Adapun beberapa faktor yang menyebabkan dinasti Bani Umayyah lemah dan

membawanya kepada kehancuran. Faktor-faktor itu antara lain adalah:

1. Sistem pergantian khalifah melalui garis keturunan yang lebih menekankan

aspek senioritas, pengaturannya tidak jelas dan Ketidak jelasan sistem

pergantian khalifah ini menyebabkan terjadinya persaingan yang tidak sehat

di kalangan anggota keluarga istana.

2. Lemahnya pemerintahan daulat Bani Umayyah juga disebabkan oleh sikap

hidup mewah di lingkungan istana sehingga anak-anak khalifah tidak sanggup

memikul beban berat kenegaraan tatkala mereka mewarisi kekuasaan.

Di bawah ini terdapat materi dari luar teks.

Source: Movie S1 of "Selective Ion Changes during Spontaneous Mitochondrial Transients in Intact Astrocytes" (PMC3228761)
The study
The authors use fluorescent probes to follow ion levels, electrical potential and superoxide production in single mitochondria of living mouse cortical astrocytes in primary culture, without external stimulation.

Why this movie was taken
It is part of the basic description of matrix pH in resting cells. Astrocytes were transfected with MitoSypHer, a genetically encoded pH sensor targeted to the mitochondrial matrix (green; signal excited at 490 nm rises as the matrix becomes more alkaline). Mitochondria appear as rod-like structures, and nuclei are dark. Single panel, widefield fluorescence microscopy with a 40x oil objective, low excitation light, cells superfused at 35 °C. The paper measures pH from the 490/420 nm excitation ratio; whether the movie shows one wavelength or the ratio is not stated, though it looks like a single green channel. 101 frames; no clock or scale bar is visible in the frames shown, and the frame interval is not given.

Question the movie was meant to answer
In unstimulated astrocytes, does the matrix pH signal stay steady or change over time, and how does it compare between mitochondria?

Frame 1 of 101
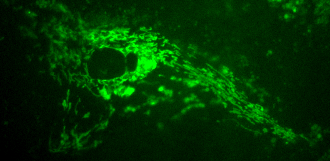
This resting cortical astrocyte carries MitoSypHer in its mitochondrial matrix, so the labelled threads are the organelles themselves, each with its own proton balance. Respiratory complexes pump protons out across the inner membrane, making the matrix alkaline and the membrane potential negative inside. Protons return through ATP synthase, phosphate and cation exchangers, and leak. Matrix pH reflects the balance of these fluxes, and the experiment asks whether that balance stays constant in each mitochondrion when nothing is stimulating the cell.

The sensor appears well targeted: the nucleus is dark, and mitochondria crowd around it as short rods and tangled threads. A smaller dark compartment beside the nucleus, separated by a thin labelled seam, may be a nuclear lobe or a vacuole. In the long process, rods lie parallel to its axis, probably aligned along microtubules, as in other astrocytes. Most are thin and elongated rather than swollen, which argues against gross damage.

Signal differs between regions and is strongest in the perinuclear clump, but one frame cannot rank pH: sensor amount, cell thickness, focus and saturation also contribute. A brief change in one rod while its neighbours hold steady would be more informative.

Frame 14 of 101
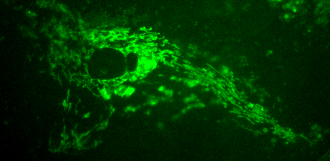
A few mitochondria in this resting astrocyte have become abruptly more alkaline, while the population around them holds its proton balance steady. A short, isolated mitochondrion between the nucleus and the branched periphery jumps at frames 7-8, peaks within two frames about 39% above its resting MitoSypHer signal, and then starts to fall slowly. Its position and outline do not change, so movement or focus is an unlikely cause: proton extrusion has probably outrun re-entry inside one organelle.

A group of short mitochondria at the outer edge of the perinuclear network follows from about frame 11 and is at its peak now, up by roughly 20-40%. Its separate pieces rise within a frame or two of each other, which suggests that they are electrically or physically connected. One spot in the process had already risen at frames 3-6.

In HeLa cells the same sensor shows spontaneous matrix alkalinizations with abrupt onset and slower recovery, each coinciding with a drop in membrane potential (PMC3981180). These events have the same asymmetric form, although voltage is not reported here. The saturated perinuclear clump could hide others.

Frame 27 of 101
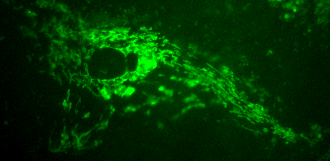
The alkalinized mitochondria are returning toward their resting matrix pH. The group at the edge of the perinuclear network loses half its rise by about frames 19-20 and by now has mostly fallen to or below its starting signal. The spot in the process also passes its half-way point near frame 19. The isolated short mitochondrion recovers more slowly, reaching half at frame 24 and still standing a little above rest. Rise took a few frames and recovery many more, so protons probably re-enter gradually through ATP synthase, phosphate transport and leak once the trigger has passed. The different rates suggest that each organelle, or connected group, resets on its own.

The fall in place, without the organelles moving away, supports a transient change of pH over a lasting shift. The edge group's final level below its start could reflect a small change of focus or shape as well as slight acidification.

The remaining network and the aligned rods of the process keep a nearly constant MitoSypHer signal. These transients are therefore confined to single mitochondria or small groups, and the cell as a whole does not drift toward acid or alkaline.

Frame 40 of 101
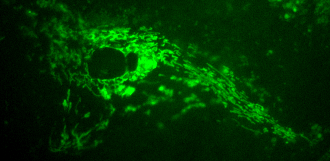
Another mitochondrion, or a tight cluster of them, has flashed alkaline in the clump just outside the nucleus, on the side facing the branched periphery. Its MitoSypHer signal jumps between frames 31 and 32 to about 50% above rest, the largest total rise so far, and is still high now. A rise completed within about one frame fits a sudden shift in the proton circuit better than a gradual change in metabolism. A voltage drop would do this: it lowers the back-pressure on the respiratory chain, which then pumps faster and makes the matrix more alkaline. That is how such flashes have been explained in HeLa cells (PMC3981180); this movie does not report voltage.

The neighbouring lobe of the same clump dims over this interval. The clump's total signal still rises, so the flash is not simply sensor moving from one lobe to the other, but the dimming itself could be acidification, movement or focus.

The isolated short mitochondrion that flashed earlier is almost back at its resting level. Rods and threads elsewhere keep their signal, places and shapes, so nothing suggests general acidification, marked bleaching, swelling or fragmentation.

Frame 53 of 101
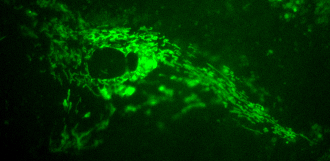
The isolated short mitochondrion flashes alkaline a second time. Its MitoSypHer signal jumps between frames 49 and 50 to about 41% above rest, close to the 39% of its first flash, with the same outline and position. The organelle had therefore recovered fully enough to repeat the response, which argues against damage or lasting collapse. The earlier flash in the clump beside the nucleus has meanwhile lost more than half its rise.

A cluster near the far end of the process also brightens, from about frame 49 to 52, and stays bright. This is probably another alkalinization, but it is less certain because the cell shifts slightly in focus at frames 50-51. That shift explains why the branched mitochondria in the periphery, and some scattered ones nearer the process, look fainter: their outlines blur while the total signal of the branched group stays the same, so it is not acidification. Blurring cannot explain the isolated mitochondrion, which brightens one frame before most of the softening and keeps its size.

Most other mitochondria hold their signal. Steady pH describes the population, while single organelles depart from it at separate times.

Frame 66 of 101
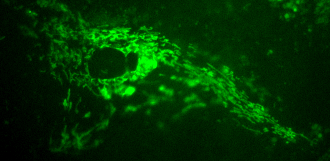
The isolated short mitochondrion is recovering from its second alkaline flash, and that recovery is the dimming seen here. Its MitoSypHer signal passes half-way near frame 59 and is now close to rest, without going on to an acid fall. This recovery is faster than the first, about 9 frames to half against about 15, so re-entry or the return of the driving force differs from one flash to the next even in the same organelle.

The clump beside the nucleus has also returned to its resting level or slightly below, whereas the cluster near the far end of the process stays bright throughout. If that plateau is a pH change, the organelles there are holding a more alkaline matrix for far longer than the others; a share of the rise could still come from the slight change of focus when it began. A small region farther back in the process also rises by roughly 15%, close to the smallest change that stands out.

One short mitochondrion at the edge of the perinuclear network shifts its place slightly, with signal gained on one side and lost on the other. The rest of the network keeps its arrangement and signal, with no spreading acidification, swelling or fragmentation.

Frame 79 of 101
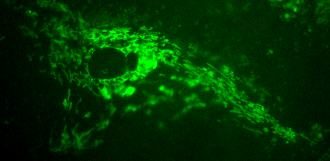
A pair of short mitochondria hugging the nucleus, on the side away from the process, flashes alkaline. MitoSypHer signal jumps at frames 67-68, peaks near frame 70 about 70% above rest, and has lost roughly half the rise by now. A smaller neighbour rises at the same time by about 40%, while most surrounding threads do not, so the change is shared by only a few organelles that may be connected.

The cluster near the far end of the process takes a further step up at frames 71-74 and then begins to fall. The optical focus does not step at that moment, which strengthens the case that at least this part is a real change in matrix pH. The isolated mitochondrion remains at rest.

In HeLa cells each such pH rise mirrored a fall in membrane potential (PMC3981180): the chemical part of the proton-motive force grows as the electrical part shrinks, so the drive for ATP synthesis is partly preserved. Something similar probably happens here, but it needs a voltage dye to confirm. Rods and threads otherwise keep their shapes and neighbours, and the saturated clump remains uninformative.

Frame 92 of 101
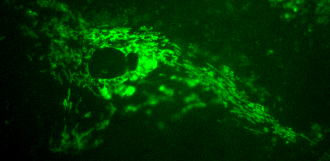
Threads along the edge of the nucleus and in the adjoining clump, on the side facing the branched periphery, have just become alkaline together. Several pieces rise at frames 90-91 by about 15-30% and are near their peak now. They form an almost continuous track about a third of the nucleus's width, and start within a frame or two of each other. A signal that travels this way probably passes through fused or touching mitochondria. In HeLa cells, flashes cover connected groups and spread farther when mitochondria are made to elongate (PMC3981180).

Two earlier changes meanwhile reverse. The pair of mitochondria on the other side of the nucleus returns to rest, and the cluster near the far end of the process passes its half-way point near frame 86 and falls close to its earlier level. That return in place favours a long-lasting alkalinization there over a permanent focus change.

Most other mitochondria keep their signal and relative brightness. Lasting differences between regions could come from matrix pH, sensor amount, thickness or focus, which one channel cannot separate. The transients are easier to read, because each organelle serves as its own reference.

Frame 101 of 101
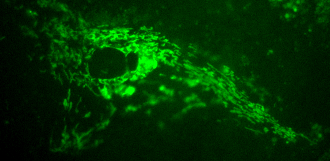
The pair of short mitochondria beside the nucleus, which had recovered from its earlier flash, alkalinizes again as the recording ends. MitoSypHer signal jumps at frame 94, peaks near frame 97 at about half the height of the first flash, and is already falling. The threads that became alkaline together at the nuclear edge are still raised but declining. A smaller second response so soon after the first may mean incomplete recovery, a smaller trigger or a smaller share of the group taking part.

In the last few frames several small spots in the perinuclear network also brighten while a few neighbours dim. The recording stops before any recovery, and slight movement or focus could do this, so they should not be counted as flashes.

The movie thus shows two things at once: proton extrusion and re-entry stay matched across the population, yet single mitochondria and small groups break that balance abruptly, one site after another, and then restore it without any stimulus. The cause is not visible here; brief falls in membrane potential, answered by faster pumping, are the likeliest from other work. Their pH size, and whether resting mitochondria share one pH, need the 490/420 nm ratio and calibration.

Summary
In this resting astrocyte, the respiratory chain pumps protons out of the mitochondrial matrix, and ATP synthase, ion carriers and leak let them back in. MitoSypHer reports the resulting matrix pH. The pooled signal of unsaturated mitochondria stays within about 2% over 101 frames, so these fluxes are matched across the population.

Single mitochondria and small groups repeatedly break that balance. The clearest alkaline transients begin at frames 7 and 50 (the same isolated short mitochondrion), about 11 (a group at the edge of the perinuclear network), 32 (a cluster beside the nucleus), 67 and 94 (the same pair hugging the nucleus) and 90 (linked threads at the nuclear edge). Most rise within one to a few frames, by about 15-75% of the local resting signal, and the completed ones take roughly 5-20 frames to fall half-way back. A cluster near the far end of the process stays bright much longer, from about frame 50 to the mid-80s; a spot in the process rises briefly at frames 3-6.

A slight focus change at frames 50-51 blurs the branched peripheral mitochondria without lowering their total signal, and they regain only part of their sharpness. The network shows no general swelling or fragmentation. Real times are unknown because the frame interval is not given.

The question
Matrix pH is steady for the population but not for each mitochondrion. Spontaneous, mostly asynchronous alkaline transients occur at several sites, each surrounded by mitochondria that hold steady. The same search for abrupt, recovering falls found almost none, so the departures are one-sided. The isolated mitochondrion keeps its position and outline through both flashes, which rules out simple movement. In HeLa cells such flashes coincide with falls in membrane potential and are explained as faster pumping that partly preserves the proton-motive force (PMC3981180). That link is not reported here.

Mitochondria therefore differ in their activity: most never flash visibly, while at least two sites flash twice. Whether their resting pH differs remains unanswered, because sensor amount, thickness and focus also set brightness. The 490/420 nm ratio with calibration is needed for that and for the size of each transient. The saturated clump could hide more events.

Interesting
1. Two sites flash twice. The isolated mitochondrion reaches almost the same height each time (about 39% and 41%) but recovers faster the second time; the pair at the nucleus responds about half as strongly. Confidence is high for the repeats, low for the cause. Simultaneous ratio imaging and a voltage dye would show whether the trigger or the pumping differs.

2. Some flashes are shared. The pieces of the edge group at frame 11 and of the nuclear-edge threads at frame 90 rise within a frame or two of each other. They may be fused, or touching and electrically coupled. Confidence is high for the shared timing, low for the mechanism. Matrix photoactivation, and loss of OPA1 or Drp1, would separate these.

3. A thin mitochondrion beside the far process keeps its main length until about frame 70, then its end nearer the nucleus withdraws by about a fifth of its length. It may be retracting, sliding toward the tip or tilting out of focus. Confidence is moderate for the change, low for its cause. Z-stacks with a pH-insensitive matrix marker, with and without nocodazole, would help.

4. A smaller dark compartment persists beside the nucleus, behind a thin labelled seam. It could be a nuclear lobe, a second nucleus or a vacuole. Confidence is high that it persists, low in its identity. DNA and nuclear-lamina staining would decide.

Disamping itu, para Ulama banyak yang kecewa karena perhatian penguasa

terhadap perkembangan agama sangat kurang.

3. Latar belakang terbentuknya dinasti Bani Umayyah tidak bisa dipisahkan dari

konflik-konflik politik yang terjadi di masa Ali. Sisa-sisa Syi'ah (para

pengikut Abdullah bin Saba') dan Khawarij terus menjadi gerakan oposisi,

baik secara terbuka seperti di masa awal dan akhir maupun secara

tersembunyi seperti di masa pertengahan kekuasaan Bani Umayyah.

Penumpasan terhadap gerakan-gerakan ini banyak menyedot kekuatan

pemerintah.

4. Penyebab langsung tergulingnya kekuasaan dinasti Bani Umayyah adalah

munculnya kekuatan baru yang dipelopori oleh keturunan al-Abbas ibn Abd
al-Muthalib. Gerakan ini mendapat dukungan penuh dari Bani Hasyim dan

kaum mawali yang merasa dikelas duakan oleh pemerintahan Bani Umayyah.

F. Penutup

Berdasarkan uraian di atas, maka dapat disimpulkan bahwa Dinasti Umayyah

lahir dari gejolak politik dengan pihak Ali Ibn Abi tholib. Akhirnya ambisi Dinasti

Umayyah tercapai oleh keturunannya yang bernama Mu’awiyah bin Abi Sufyan

hingga mencapai masa keemasannya. Dinasti Umayyah telah memberikan kontribusi

yang besar dalam membangun Peradaban Islam di dunia. Banyak kemajuan yang

telah dicapai dalam peradaban Islam oleh Bani Umayyah, diantaranya bidang Politik,

Pemerintahan, Militer, Ekonomi, Sosial Kemasyarakatan, Pendidikan (Iptek),

Kesenian, Pemikiran, Filsafat, serta Pemahaman Keagamaan.

Masa keemasan tersebut tidak berlangsung lama, Dinasti Umayyah mulai

mengalami kemunduran pada masa kepemimpinan Yazid Ibn Abd al-Malik (720-

724 M). Pemerintahan Yazid bin Abd al-Malik cenderung kepada kemewahan,

kurang memperhatikan kehidupan rakyat, dan mengakibatkan kerusuhan hingga pada

masa kepemimpinan Hisyam Ibn Abdul-Malik (724-743 M).

Dinasti Umayyah mendapatkan perlawanan yang semakin kuat dari gerakan

oposisi. Hingga pada akhirnya, di tahun 750 M, Dinasti Umayyah digulingkan oleh

Bani ‘Abbasiyah yang merupakan bagian dari Bani Hasyim. Kematian Marwan Ibn

Muhammad sebagai khalifah terakhir Dinasti Umayyah, menandai berakhirnya

kekuasaan Dinasti Umayyah di Damaskus.